Go to the line below containing "The authors embed" and print exactly from there through the line containing "Why this movie was taken", both included. Print nothing else.

**INPUT DATA:**

■ ■ ■ ■ ■

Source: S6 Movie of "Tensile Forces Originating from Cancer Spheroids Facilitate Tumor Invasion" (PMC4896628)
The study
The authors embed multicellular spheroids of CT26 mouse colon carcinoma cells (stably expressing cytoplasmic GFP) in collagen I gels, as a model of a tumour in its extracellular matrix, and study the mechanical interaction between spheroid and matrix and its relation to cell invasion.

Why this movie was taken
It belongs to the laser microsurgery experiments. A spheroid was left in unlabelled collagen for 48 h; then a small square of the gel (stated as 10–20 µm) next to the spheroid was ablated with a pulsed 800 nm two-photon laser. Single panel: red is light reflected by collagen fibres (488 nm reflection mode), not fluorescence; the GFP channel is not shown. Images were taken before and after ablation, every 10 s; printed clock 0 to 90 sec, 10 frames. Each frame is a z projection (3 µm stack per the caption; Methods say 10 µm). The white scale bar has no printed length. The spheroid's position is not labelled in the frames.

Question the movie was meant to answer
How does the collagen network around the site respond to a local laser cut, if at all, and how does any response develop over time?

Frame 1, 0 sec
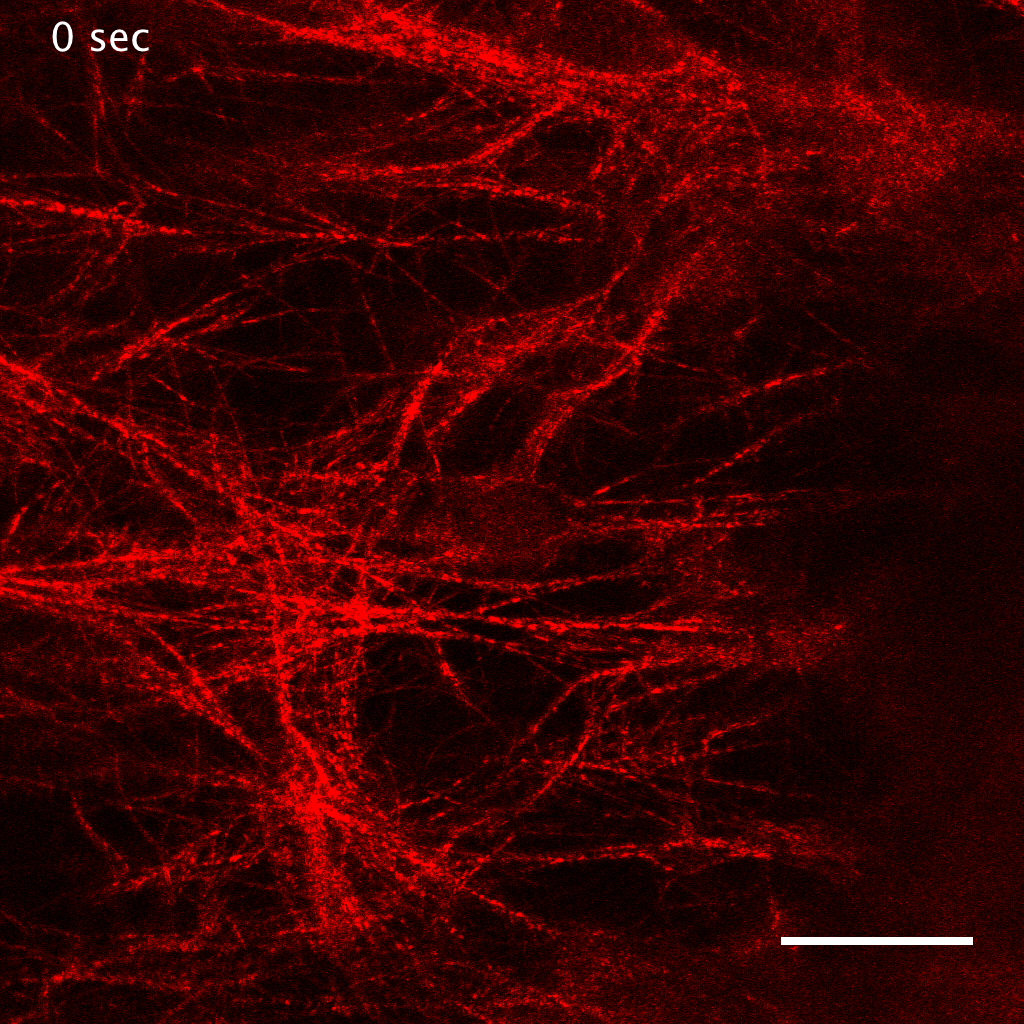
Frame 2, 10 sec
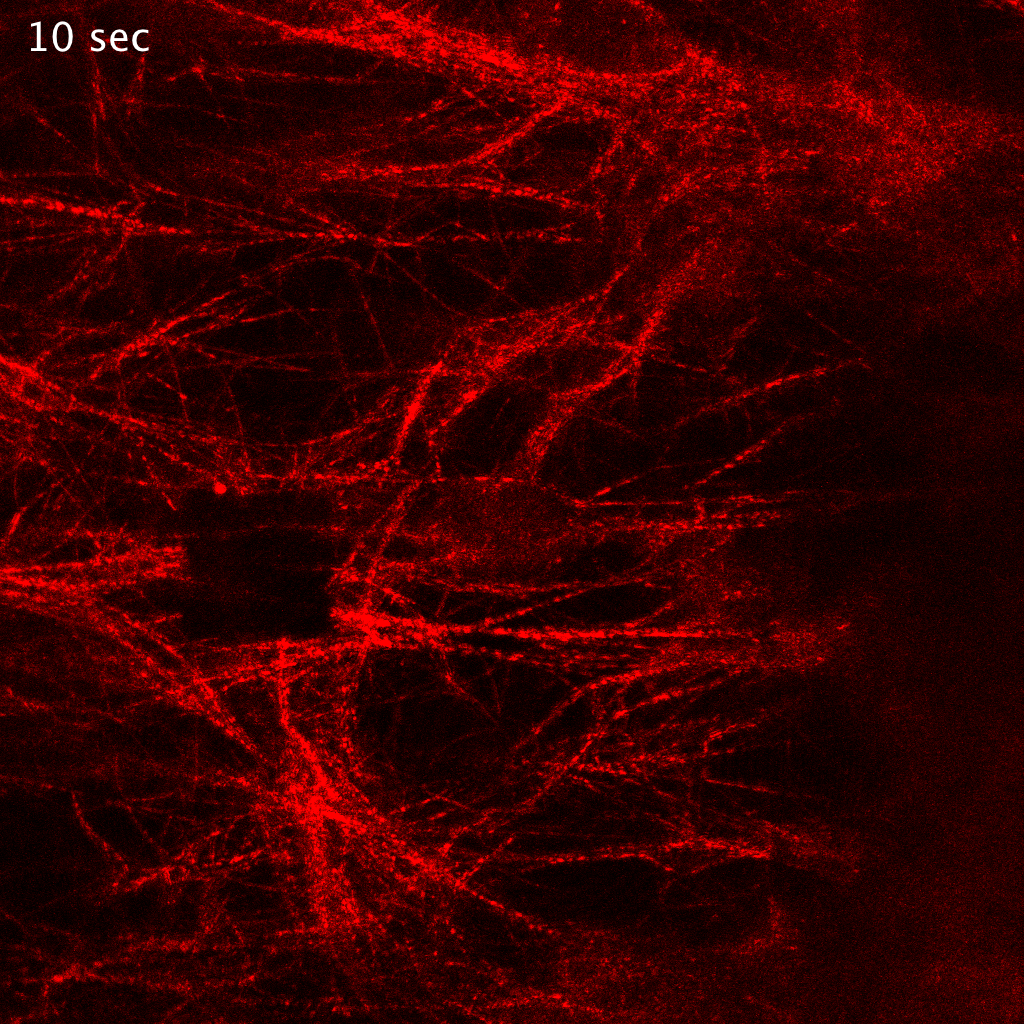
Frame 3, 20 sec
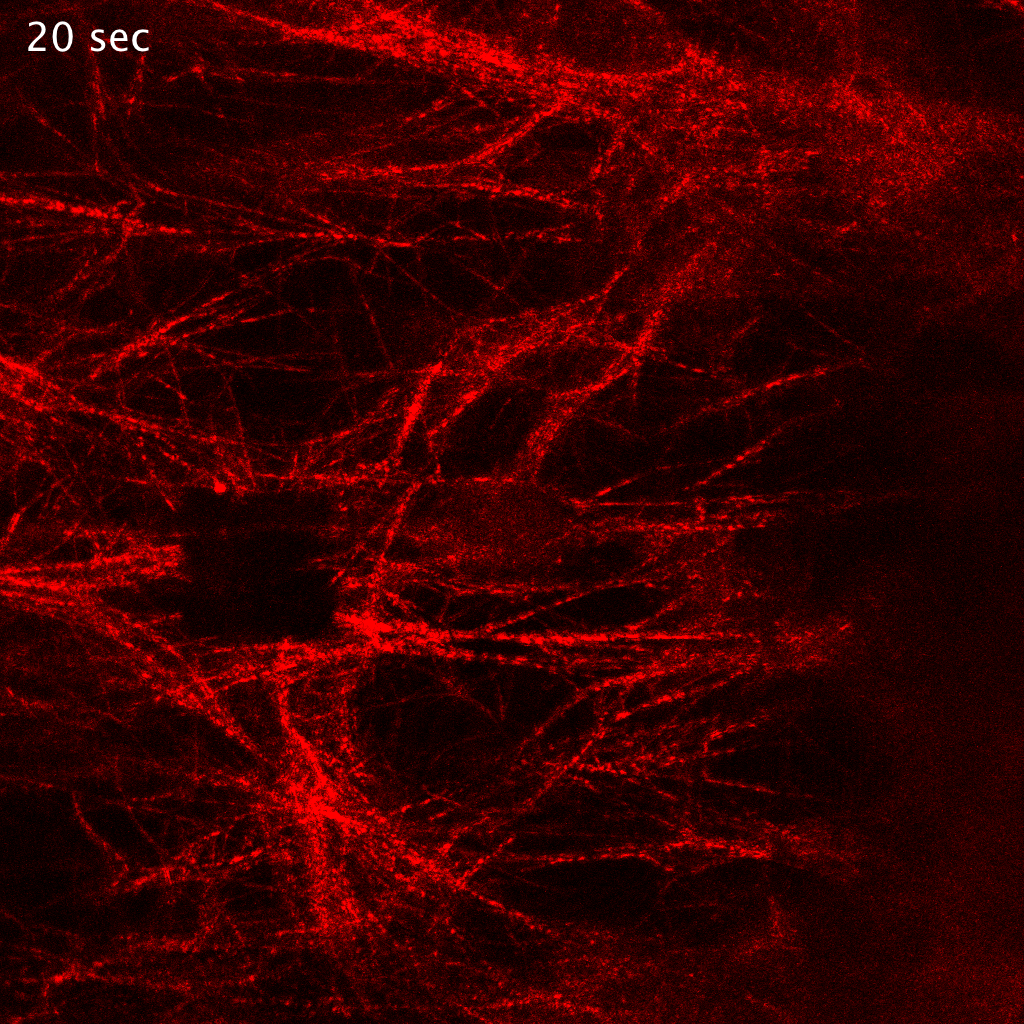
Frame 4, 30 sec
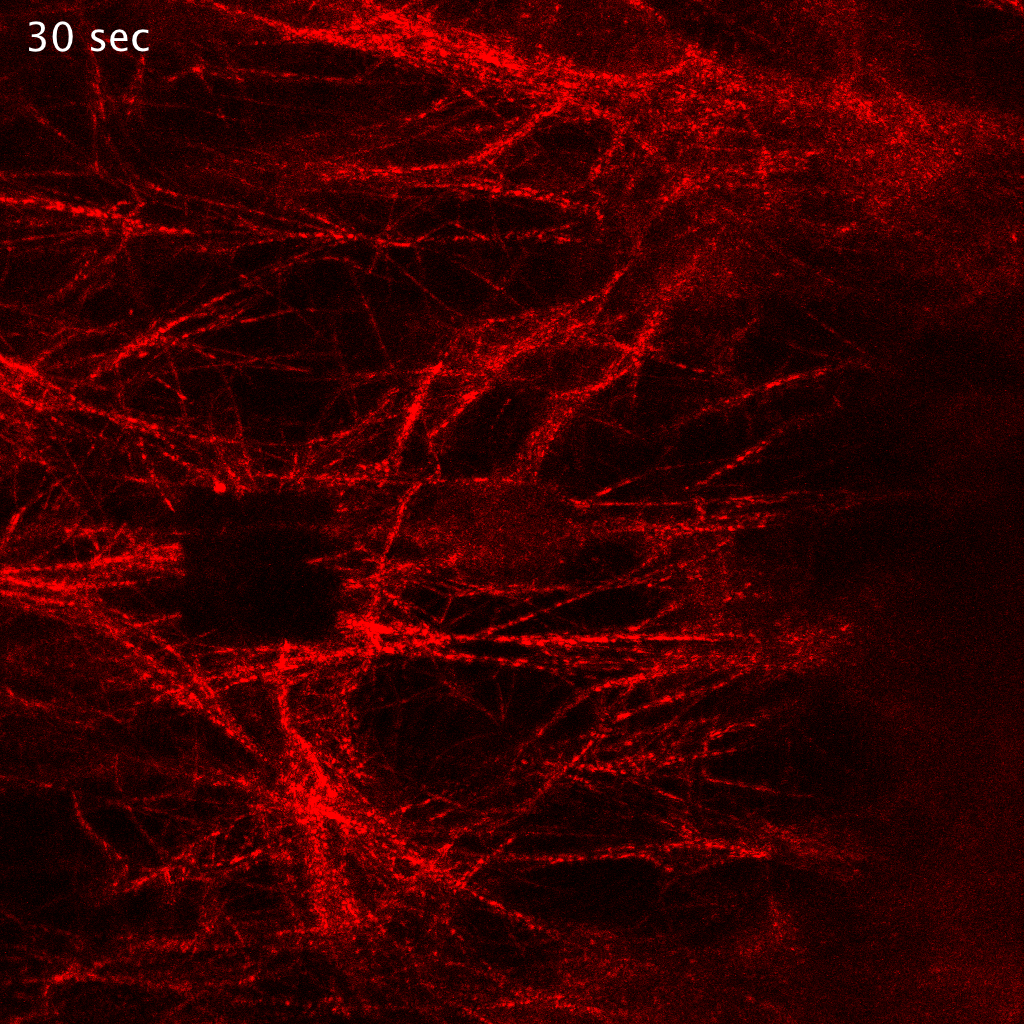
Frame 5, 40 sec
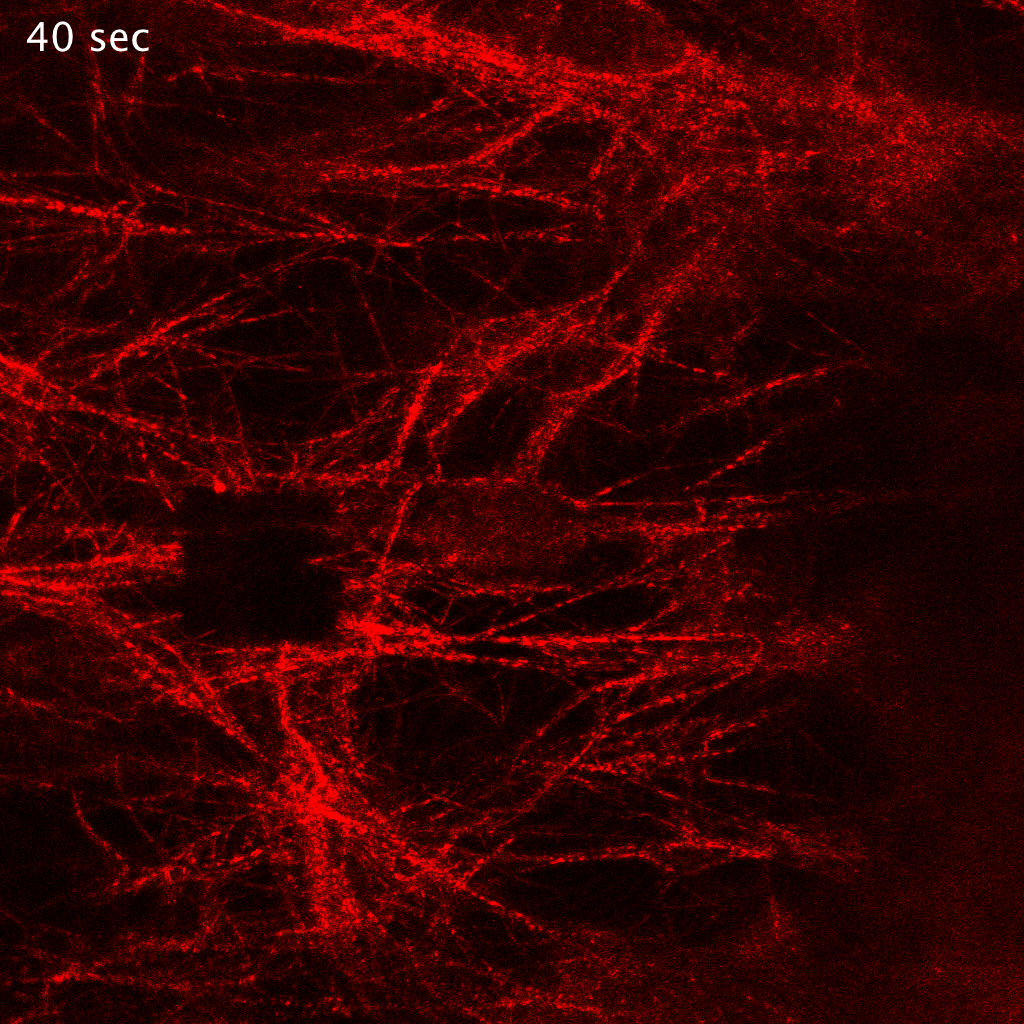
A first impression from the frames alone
Most of the released node motion is across the long radial bundle, not along it. Seen: between 0 and 30 sec the node moves mainly sideways toward the lower node, with a smaller slide along the long bundle. The bundle swings about its spheroid-side end. In the notes, the lengthwise part at 10 sec is only 3-4% of the gap's width out of about 9% in total. Inference: the removed crossing fibres were balancing a pull from transverse fibres that link this node to the lower node, as well as any radial pull from the spheroid. The strongest release near a radial bundle may therefore reflect a node-to-node tension web, perhaps with a circumferential component or cells pulling between tracks. Plain spheroid traction along the fibre would not predict this. The cut's off-centre position next to the node could also produce it.

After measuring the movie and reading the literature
Cut collagen node swings sideways; cause unsettled
In the one laser cut filmed, the fibre junction beside the hole moves more across its main fibre bundle than along it, but that bundle does not point where the paper places the spheroid, so the sideways swing alone does not show a separate sideways tension web.

What cannot be tested comes first: this is one node beside one cut. The spheroid centre is out of frame, and there is no second cut direction, no inhibitor and no 3D tracking. The motion can be measured; its cause cannot be proved.

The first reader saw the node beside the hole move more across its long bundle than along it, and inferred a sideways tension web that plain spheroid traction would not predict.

■ ■ ■ ■ ■

**RESPONSE TO THE EXERCISE:**
The authors embed multicellular spheroids of CT26 mouse colon carcinoma cells (stably expressing cytoplasmic GFP) in collagen I gels, as a model of a tumour in its extracellular matrix, and study the mechanical interaction between spheroid and matrix and its relation to cell invasion.

Why this movie was taken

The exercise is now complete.